The same kind of “useful displacement,” with the same devastating cumulative effect, occurs when wild woodlands are converted to farms, to ranches, to housing developments, to plantations and other managed woodlands.  We are destroying wild woodlands, and we can count ourselves lucky if they are replaced with managed woodlands rather than farms or developments.  

 I talked above about what it meant, as a family and as a culture, to lose the sense of a “homeplace” and its wholeness.  Substitute the word “homeplace” each time you encounter the word “habitat,” and you can get a better understanding of what is lost when the habitat of thousands of species is dismantled, written over, or erased.  

Someone with little experience in the woods might ask, “If one kind of woodland is replaced by another, what’s the difference?”   I can think of at least two compelling answers for that question.  

The first kind of difference is in function.  Trees on plantations or other managed woodlands may look like forests.  They are large stretches of land filled with trees, they are home to birds and insects, they have a canopy that closes overhead and filters the light that falls on us as we walk through them.  But the resemblance is misleading.  It may look like a duck, and quack like a duck, but it doesn’t act like a duck.  

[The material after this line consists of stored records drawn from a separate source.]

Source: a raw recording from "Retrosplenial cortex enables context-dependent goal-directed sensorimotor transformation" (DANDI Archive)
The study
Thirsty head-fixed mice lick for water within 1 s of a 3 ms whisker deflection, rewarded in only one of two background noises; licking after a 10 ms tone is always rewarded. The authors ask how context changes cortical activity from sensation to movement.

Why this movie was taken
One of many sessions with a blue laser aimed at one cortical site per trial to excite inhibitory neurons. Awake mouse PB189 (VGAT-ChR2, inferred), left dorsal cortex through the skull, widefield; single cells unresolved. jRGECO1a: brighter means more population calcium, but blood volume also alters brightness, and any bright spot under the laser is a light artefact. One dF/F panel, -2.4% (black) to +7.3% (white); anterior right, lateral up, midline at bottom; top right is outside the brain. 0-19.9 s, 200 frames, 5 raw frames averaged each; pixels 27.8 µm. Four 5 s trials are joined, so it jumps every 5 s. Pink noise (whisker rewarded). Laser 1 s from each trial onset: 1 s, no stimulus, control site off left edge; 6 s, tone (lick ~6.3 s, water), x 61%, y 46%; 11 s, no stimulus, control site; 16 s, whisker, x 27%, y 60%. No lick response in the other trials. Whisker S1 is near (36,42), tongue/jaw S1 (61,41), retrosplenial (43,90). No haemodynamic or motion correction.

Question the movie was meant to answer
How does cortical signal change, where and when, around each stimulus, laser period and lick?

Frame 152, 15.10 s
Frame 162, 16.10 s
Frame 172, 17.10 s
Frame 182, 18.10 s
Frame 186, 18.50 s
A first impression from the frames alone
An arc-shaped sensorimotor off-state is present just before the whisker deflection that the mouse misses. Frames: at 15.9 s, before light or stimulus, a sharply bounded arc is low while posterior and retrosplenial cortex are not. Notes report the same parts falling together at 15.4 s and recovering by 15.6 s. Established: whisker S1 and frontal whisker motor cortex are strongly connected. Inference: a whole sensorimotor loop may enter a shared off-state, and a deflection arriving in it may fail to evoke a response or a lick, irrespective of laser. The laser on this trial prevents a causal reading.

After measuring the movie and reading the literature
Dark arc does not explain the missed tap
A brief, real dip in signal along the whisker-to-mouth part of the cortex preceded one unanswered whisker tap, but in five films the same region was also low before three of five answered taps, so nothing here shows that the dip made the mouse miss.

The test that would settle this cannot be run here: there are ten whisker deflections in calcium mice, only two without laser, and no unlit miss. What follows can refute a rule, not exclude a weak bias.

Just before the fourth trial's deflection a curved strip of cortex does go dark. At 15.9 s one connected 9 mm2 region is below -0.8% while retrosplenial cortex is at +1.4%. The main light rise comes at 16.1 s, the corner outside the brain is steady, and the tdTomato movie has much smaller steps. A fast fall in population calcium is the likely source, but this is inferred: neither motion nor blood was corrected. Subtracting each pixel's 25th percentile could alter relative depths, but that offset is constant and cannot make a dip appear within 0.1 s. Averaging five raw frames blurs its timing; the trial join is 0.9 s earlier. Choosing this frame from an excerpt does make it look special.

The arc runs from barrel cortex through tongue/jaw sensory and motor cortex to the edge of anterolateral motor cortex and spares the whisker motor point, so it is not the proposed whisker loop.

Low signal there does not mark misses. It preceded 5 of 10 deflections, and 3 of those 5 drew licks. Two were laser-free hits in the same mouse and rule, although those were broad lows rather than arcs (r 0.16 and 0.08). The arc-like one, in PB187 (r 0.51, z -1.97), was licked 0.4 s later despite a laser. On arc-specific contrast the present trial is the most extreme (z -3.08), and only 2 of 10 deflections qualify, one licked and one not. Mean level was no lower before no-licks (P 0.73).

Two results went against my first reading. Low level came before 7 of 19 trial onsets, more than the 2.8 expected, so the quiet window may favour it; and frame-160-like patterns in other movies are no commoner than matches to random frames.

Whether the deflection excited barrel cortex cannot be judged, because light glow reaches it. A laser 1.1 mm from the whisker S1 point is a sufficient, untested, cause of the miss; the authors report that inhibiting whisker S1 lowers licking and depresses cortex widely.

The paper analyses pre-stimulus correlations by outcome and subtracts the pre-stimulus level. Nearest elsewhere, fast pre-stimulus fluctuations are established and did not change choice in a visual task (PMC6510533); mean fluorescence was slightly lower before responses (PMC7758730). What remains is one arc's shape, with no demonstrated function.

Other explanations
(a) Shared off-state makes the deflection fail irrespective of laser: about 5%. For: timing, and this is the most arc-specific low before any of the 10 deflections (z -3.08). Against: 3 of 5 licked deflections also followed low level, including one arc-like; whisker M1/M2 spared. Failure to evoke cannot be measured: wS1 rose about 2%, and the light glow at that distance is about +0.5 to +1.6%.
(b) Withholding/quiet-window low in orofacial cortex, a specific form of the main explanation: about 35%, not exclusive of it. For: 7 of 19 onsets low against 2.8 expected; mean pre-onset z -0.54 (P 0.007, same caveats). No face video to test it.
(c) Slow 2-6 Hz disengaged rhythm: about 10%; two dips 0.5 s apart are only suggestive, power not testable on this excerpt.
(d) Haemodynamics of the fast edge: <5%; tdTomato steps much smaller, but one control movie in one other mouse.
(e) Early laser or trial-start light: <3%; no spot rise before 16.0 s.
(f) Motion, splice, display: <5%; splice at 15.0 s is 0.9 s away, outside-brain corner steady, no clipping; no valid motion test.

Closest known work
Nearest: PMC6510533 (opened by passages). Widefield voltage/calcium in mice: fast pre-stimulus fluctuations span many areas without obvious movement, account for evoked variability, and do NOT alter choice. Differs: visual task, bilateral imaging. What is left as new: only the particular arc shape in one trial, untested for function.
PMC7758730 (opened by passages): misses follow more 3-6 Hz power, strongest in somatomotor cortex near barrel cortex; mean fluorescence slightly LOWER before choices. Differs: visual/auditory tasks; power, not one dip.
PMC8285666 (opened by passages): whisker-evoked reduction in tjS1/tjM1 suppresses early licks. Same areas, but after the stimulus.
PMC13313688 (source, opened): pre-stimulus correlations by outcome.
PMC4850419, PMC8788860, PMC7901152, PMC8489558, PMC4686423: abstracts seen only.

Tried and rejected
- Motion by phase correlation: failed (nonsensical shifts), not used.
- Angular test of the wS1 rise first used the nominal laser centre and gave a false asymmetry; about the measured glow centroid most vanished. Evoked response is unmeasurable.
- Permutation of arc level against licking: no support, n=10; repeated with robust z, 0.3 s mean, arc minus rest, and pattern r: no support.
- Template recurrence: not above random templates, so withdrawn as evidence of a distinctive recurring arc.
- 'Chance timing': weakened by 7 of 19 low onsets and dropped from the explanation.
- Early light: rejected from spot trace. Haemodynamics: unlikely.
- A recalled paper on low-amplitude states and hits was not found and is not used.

These woodlands don’t have the ecological richness of forests, and they perform fewer of their vital ecological services.  We’ll explore this more thoroughly in the next chapter, “Why Forests Matter,” but to put it succinctly, these managed woodlands too often are completely devoid of the late succession stages of forest development, and lack variety in structure.  Those are critical deficiencies, and they result in reduced carbon sequestration, a serious loss of habitat diversity, a  corresponding drop in biodiversity, loss of pollinators and top predators, and changes to water flow.  

 I’d like to suggest an analogy for you to play with:  consider what a large human community would be like if it consisted exclusively of boys and girls of high school age.  An even-aged group.  Fast-growing.  They would do many of the same things a real human community does--eats, plays, sleeps, works, fights, learns....  But what is lost?

The second difference is that by replacement we have violated sacred ground.  I believe that each wild site is a spiritual homeplace, to be entered with wonder and remembered with awe.  It has its own presence, its own voice, and is capable of speaking to our depths, if we are awake.  Managed woodlands are secondhand realities, bereft of the freshness, the vibrancy, the intact living fabric of the real thing.  With each loss of the wild, the world becomes a tamer, less interesting, less adventuresome, less diverse, less exquisite, less awe-inspiring place.  We have moved from chant and dance to statistics, from myth to history.  It’s a sign of the times that so many can’t tell the difference.  Eden doesn’t disappear with a single decision; choice after choice, it fades away.